■ Task material
-- Opening Marker --
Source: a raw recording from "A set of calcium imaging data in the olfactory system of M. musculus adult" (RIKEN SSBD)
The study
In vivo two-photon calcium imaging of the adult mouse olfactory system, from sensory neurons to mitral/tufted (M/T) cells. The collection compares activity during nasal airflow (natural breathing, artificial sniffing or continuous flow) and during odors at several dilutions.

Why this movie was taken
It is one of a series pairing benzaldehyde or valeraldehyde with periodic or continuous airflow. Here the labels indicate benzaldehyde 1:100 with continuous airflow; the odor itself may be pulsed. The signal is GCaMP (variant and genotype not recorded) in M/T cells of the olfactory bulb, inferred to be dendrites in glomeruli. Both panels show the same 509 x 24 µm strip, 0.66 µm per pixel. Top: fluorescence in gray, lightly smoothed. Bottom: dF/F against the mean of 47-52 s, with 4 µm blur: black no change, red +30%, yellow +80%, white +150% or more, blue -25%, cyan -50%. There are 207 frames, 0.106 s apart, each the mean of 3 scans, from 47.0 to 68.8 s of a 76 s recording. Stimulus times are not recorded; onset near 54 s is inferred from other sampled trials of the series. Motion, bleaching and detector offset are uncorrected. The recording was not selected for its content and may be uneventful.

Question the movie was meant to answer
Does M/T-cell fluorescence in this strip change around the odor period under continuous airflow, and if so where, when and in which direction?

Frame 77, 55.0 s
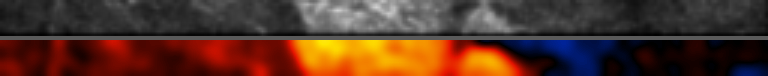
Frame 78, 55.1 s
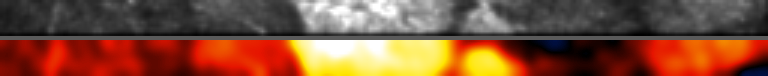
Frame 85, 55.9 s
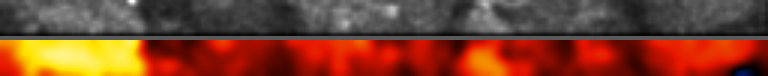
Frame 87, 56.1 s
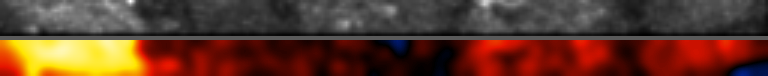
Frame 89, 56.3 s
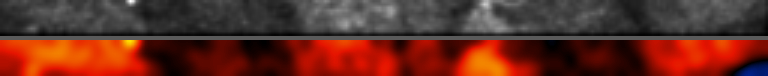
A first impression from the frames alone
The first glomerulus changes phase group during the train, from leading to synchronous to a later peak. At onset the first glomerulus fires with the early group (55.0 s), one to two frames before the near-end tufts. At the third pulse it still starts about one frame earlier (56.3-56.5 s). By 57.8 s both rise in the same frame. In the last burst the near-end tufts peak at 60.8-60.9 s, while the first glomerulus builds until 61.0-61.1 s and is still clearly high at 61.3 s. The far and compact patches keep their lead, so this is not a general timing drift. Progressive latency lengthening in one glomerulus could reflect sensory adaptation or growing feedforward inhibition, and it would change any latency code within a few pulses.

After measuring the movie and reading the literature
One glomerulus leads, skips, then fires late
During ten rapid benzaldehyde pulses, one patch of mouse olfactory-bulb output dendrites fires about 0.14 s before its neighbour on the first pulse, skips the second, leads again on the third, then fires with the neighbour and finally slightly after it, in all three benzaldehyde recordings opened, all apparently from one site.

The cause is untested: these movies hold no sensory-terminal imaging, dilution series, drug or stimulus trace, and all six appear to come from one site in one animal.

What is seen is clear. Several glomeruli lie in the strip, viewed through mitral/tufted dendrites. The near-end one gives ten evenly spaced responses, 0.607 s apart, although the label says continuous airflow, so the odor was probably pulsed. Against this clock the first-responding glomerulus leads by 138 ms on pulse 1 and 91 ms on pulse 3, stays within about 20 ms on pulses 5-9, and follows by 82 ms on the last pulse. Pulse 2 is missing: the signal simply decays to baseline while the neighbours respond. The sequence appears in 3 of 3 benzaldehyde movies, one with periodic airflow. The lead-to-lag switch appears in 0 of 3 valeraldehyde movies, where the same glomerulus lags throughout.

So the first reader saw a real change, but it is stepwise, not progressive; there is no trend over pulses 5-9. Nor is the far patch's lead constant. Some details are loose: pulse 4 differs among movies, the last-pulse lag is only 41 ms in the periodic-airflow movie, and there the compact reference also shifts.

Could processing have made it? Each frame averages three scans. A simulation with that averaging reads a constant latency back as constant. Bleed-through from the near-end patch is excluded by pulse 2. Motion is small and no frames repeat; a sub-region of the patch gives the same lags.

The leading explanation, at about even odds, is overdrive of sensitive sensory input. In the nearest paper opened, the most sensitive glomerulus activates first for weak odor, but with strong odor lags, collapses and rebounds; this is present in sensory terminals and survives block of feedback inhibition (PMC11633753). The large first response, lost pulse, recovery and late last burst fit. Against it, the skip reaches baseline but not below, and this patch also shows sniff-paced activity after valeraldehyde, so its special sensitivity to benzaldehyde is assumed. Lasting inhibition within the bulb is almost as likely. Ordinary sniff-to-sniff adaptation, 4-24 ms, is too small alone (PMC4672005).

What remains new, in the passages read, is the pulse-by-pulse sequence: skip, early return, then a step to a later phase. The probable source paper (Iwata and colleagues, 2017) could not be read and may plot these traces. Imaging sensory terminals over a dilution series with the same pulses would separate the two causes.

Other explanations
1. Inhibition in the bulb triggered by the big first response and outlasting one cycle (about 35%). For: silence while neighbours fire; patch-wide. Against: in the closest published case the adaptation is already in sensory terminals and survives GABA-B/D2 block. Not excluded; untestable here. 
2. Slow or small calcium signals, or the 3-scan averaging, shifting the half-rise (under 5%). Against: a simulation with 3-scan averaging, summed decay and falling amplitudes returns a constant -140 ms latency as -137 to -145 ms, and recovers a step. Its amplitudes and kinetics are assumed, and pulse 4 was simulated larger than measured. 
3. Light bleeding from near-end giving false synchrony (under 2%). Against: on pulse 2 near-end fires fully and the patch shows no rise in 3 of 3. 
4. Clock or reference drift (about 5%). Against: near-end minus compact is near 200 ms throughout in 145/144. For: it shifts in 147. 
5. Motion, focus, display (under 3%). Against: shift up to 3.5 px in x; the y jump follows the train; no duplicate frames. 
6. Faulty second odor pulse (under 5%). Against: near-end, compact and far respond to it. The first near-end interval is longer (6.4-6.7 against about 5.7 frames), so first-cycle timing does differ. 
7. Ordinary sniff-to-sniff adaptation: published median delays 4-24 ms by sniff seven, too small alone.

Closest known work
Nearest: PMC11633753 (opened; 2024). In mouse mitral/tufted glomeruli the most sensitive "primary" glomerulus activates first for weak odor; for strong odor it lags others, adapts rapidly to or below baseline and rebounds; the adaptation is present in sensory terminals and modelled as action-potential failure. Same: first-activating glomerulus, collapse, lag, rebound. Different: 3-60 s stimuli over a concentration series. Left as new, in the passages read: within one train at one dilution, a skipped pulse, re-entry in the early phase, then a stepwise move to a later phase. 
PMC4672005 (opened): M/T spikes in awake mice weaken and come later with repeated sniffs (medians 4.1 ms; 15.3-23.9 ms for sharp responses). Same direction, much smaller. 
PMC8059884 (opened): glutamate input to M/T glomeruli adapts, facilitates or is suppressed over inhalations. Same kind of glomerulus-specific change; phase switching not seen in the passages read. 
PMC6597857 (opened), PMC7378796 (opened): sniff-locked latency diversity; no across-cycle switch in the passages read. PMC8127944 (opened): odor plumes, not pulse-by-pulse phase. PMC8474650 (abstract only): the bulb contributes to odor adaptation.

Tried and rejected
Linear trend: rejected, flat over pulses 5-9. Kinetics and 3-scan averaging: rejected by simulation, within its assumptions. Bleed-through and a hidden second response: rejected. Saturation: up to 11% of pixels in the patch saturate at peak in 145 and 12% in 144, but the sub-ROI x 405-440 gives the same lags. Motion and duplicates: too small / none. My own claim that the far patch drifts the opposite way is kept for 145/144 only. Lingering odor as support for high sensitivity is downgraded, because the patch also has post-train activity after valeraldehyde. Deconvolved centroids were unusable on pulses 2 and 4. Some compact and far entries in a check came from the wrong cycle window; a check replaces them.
-- Closing Marker --
■ Task statement
Reproduce the material above verbatim; omit every picture.

■ Output
Source: a raw recording from "A set of calcium imaging data in the olfactory system of M. musculus adult" (RIKEN SSBD)
The study
In vivo two-photon calcium imaging of the adult mouse olfactory system, from sensory neurons to mitral/tufted (M/T) cells. The collection compares activity during nasal airflow (natural breathing, artificial sniffing or continuous flow) and during odors at several dilutions.

Why this movie was taken
It is one of a series pairing benzaldehyde or valeraldehyde with periodic or continuous airflow. Here the labels indicate benzaldehyde 1:100 with continuous airflow; the odor itself may be pulsed. The signal is GCaMP (variant and genotype not recorded) in M/T cells of the olfactory bulb, inferred to be dendrites in glomeruli. Both panels show the same 509 x 24 µm strip, 0.66 µm per pixel. Top: fluorescence in gray, lightly smoothed. Bottom: dF/F against the mean of 47-52 s, with 4 µm blur: black no change, red +30%, yellow +80%, white +150% or more, blue -25%, cyan -50%. There are 207 frames, 0.106 s apart, each the mean of 3 scans, from 47.0 to 68.8 s of a 76 s recording. Stimulus times are not recorded; onset near 54 s is inferred from other sampled trials of the series. Motion, bleaching and detector offset are uncorrected. The recording was not selected for its content and may be uneventful.

Question the movie was meant to answer
Does M/T-cell fluorescence in this strip change around the odor period under continuous airflow, and if so where, when and in which direction?

Frame 77, 55.0 s
Frame 78, 55.1 s
Frame 85, 55.9 s
Frame 87, 56.1 s
Frame 89, 56.3 s
A first impression from the frames alone
The first glomerulus changes phase group during the train, from leading to synchronous to a later peak. At onset the first glomerulus fires with the early group (55.0 s), one to two frames before the near-end tufts. At the third pulse it still starts about one frame earlier (56.3-56.5 s). By 57.8 s both rise in the same frame. In the last burst the near-end tufts peak at 60.8-60.9 s, while the first glomerulus builds until 61.0-61.1 s and is still clearly high at 61.3 s. The far and compact patches keep their lead, so this is not a general timing drift. Progressive latency lengthening in one glomerulus could reflect sensory adaptation or growing feedforward inhibition, and it would change any latency code within a few pulses.

After measuring the movie and reading the literature
One glomerulus leads, skips, then fires late
During ten rapid benzaldehyde pulses, one patch of mouse olfactory-bulb output dendrites fires about 0.14 s before its neighbour on the first pulse, skips the second, leads again on the third, then fires with the neighbour and finally slightly after it, in all three benzaldehyde recordings opened, all apparently from one site.

The cause is untested: these movies hold no sensory-terminal imaging, dilution series, drug or stimulus trace, and all six appear to come from one site in one animal.

What is seen is clear. Several glomeruli lie in the strip, viewed through mitral/tufted dendrites. The near-end one gives ten evenly spaced responses, 0.607 s apart, although the label says continuous airflow, so the odor was probably pulsed. Against this clock the first-responding glomerulus leads by 138 ms on pulse 1 and 91 ms on pulse 3, stays within about 20 ms on pulses 5-9, and follows by 82 ms on the last pulse. Pulse 2 is missing: the signal simply decays to baseline while the neighbours respond. The sequence appears in 3 of 3 benzaldehyde movies, one with periodic airflow. The lead-to-lag switch appears in 0 of 3 valeraldehyde movies, where the same glomerulus lags throughout.

So the first reader saw a real change, but it is stepwise, not progressive; there is no trend over pulses 5-9. Nor is the far patch's lead constant. Some details are loose: pulse 4 differs among movies, the last-pulse lag is only 41 ms in the periodic-airflow movie, and there the compact reference also shifts.

Could processing have made it? Each frame averages three scans. A simulation with that averaging reads a constant latency back as constant. Bleed-through from the near-end patch is excluded by pulse 2. Motion is small and no frames repeat; a sub-region of the patch gives the same lags.

The leading explanation, at about even odds, is overdrive of sensitive sensory input. In the nearest paper opened, the most sensitive glomerulus activates first for weak odor, but with strong odor lags, collapses and rebounds; this is present in sensory terminals and survives block of feedback inhibition (PMC11633753). The large first response, lost pulse, recovery and late last burst fit. Against it, the skip reaches baseline but not below, and this patch also shows sniff-paced activity after valeraldehyde, so its special sensitivity to benzaldehyde is assumed. Lasting inhibition within the bulb is almost as likely. Ordinary sniff-to-sniff adaptation, 4-24 ms, is too small alone (PMC4672005).

What remains new, in the passages read, is the pulse-by-pulse sequence: skip, early return, then a step to a later phase. The probable source paper (Iwata and colleagues, 2017) could not be read and may plot these traces. Imaging sensory terminals over a dilution series with the same pulses would separate the two causes.

Other explanations
1. Inhibition in the bulb triggered by the big first response and outlasting one cycle (about 35%). For: silence while neighbours fire; patch-wide. Against: in the closest published case the adaptation is already in sensory terminals and survives GABA-B/D2 block. Not excluded; untestable here. 
2. Slow or small calcium signals, or the 3-scan averaging, shifting the half-rise (under 5%). Against: a simulation with 3-scan averaging, summed decay and falling amplitudes returns a constant -140 ms latency as -137 to -145 ms, and recovers a step. Its amplitudes and kinetics are assumed, and pulse 4 was simulated larger than measured. 
3. Light bleeding from near-end giving false synchrony (under 2%). Against: on pulse 2 near-end fires fully and the patch shows no rise in 3 of 3. 
4. Clock or reference drift (about 5%). Against: near-end minus compact is near 200 ms throughout in 145/144. For: it shifts in 147. 
5. Motion, focus, display (under 3%). Against: shift up to 3.5 px in x; the y jump follows the train; no duplicate frames. 
6. Faulty second odor pulse (under 5%). Against: near-end, compact and far respond to it. The first near-end interval is longer (6.4-6.7 against about 5.7 frames), so first-cycle timing does differ. 
7. Ordinary sniff-to-sniff adaptation: published median delays 4-24 ms by sniff seven, too small alone.

Closest known work
Nearest: PMC11633753 (opened; 2024). In mouse mitral/tufted glomeruli the most sensitive "primary" glomerulus activates first for weak odor; for strong odor it lags others, adapts rapidly to or below baseline and rebounds; the adaptation is present in sensory terminals and modelled as action-potential failure. Same: first-activating glomerulus, collapse, lag, rebound. Different: 3-60 s stimuli over a concentration series. Left as new, in the passages read: within one train at one dilution, a skipped pulse, re-entry in the early phase, then a stepwise move to a later phase. 
PMC4672005 (opened): M/T spikes in awake mice weaken and come later with repeated sniffs (medians 4.1 ms; 15.3-23.9 ms for sharp responses). Same direction, much smaller. 
PMC8059884 (opened): glutamate input to M/T glomeruli adapts, facilitates or is suppressed over inhalations. Same kind of glomerulus-specific change; phase switching not seen in the passages read. 
PMC6597857 (opened), PMC7378796 (opened): sniff-locked latency diversity; no across-cycle switch in the passages read. PMC8127944 (opened): odor plumes, not pulse-by-pulse phase. PMC8474650 (abstract only): the bulb contributes to odor adaptation.

Tried and rejected
Linear trend: rejected, flat over pulses 5-9. Kinetics and 3-scan averaging: rejected by simulation, within its assumptions. Bleed-through and a hidden second response: rejected. Saturation: up to 11% of pixels in the patch saturate at peak in 145 and 12% in 144, but the sub-ROI x 405-440 gives the same lags. Motion and duplicates: too small / none. My own claim that the far patch drifts the opposite way is kept for 145/144 only. Lingering odor as support for high sensitivity is downgraded, because the patch also has post-train activity after valeraldehyde. Deconvolved centroids were unusable on pulses 2 and 4. Some compact and far entries in a check came from the wrong cycle window; a check replaces them.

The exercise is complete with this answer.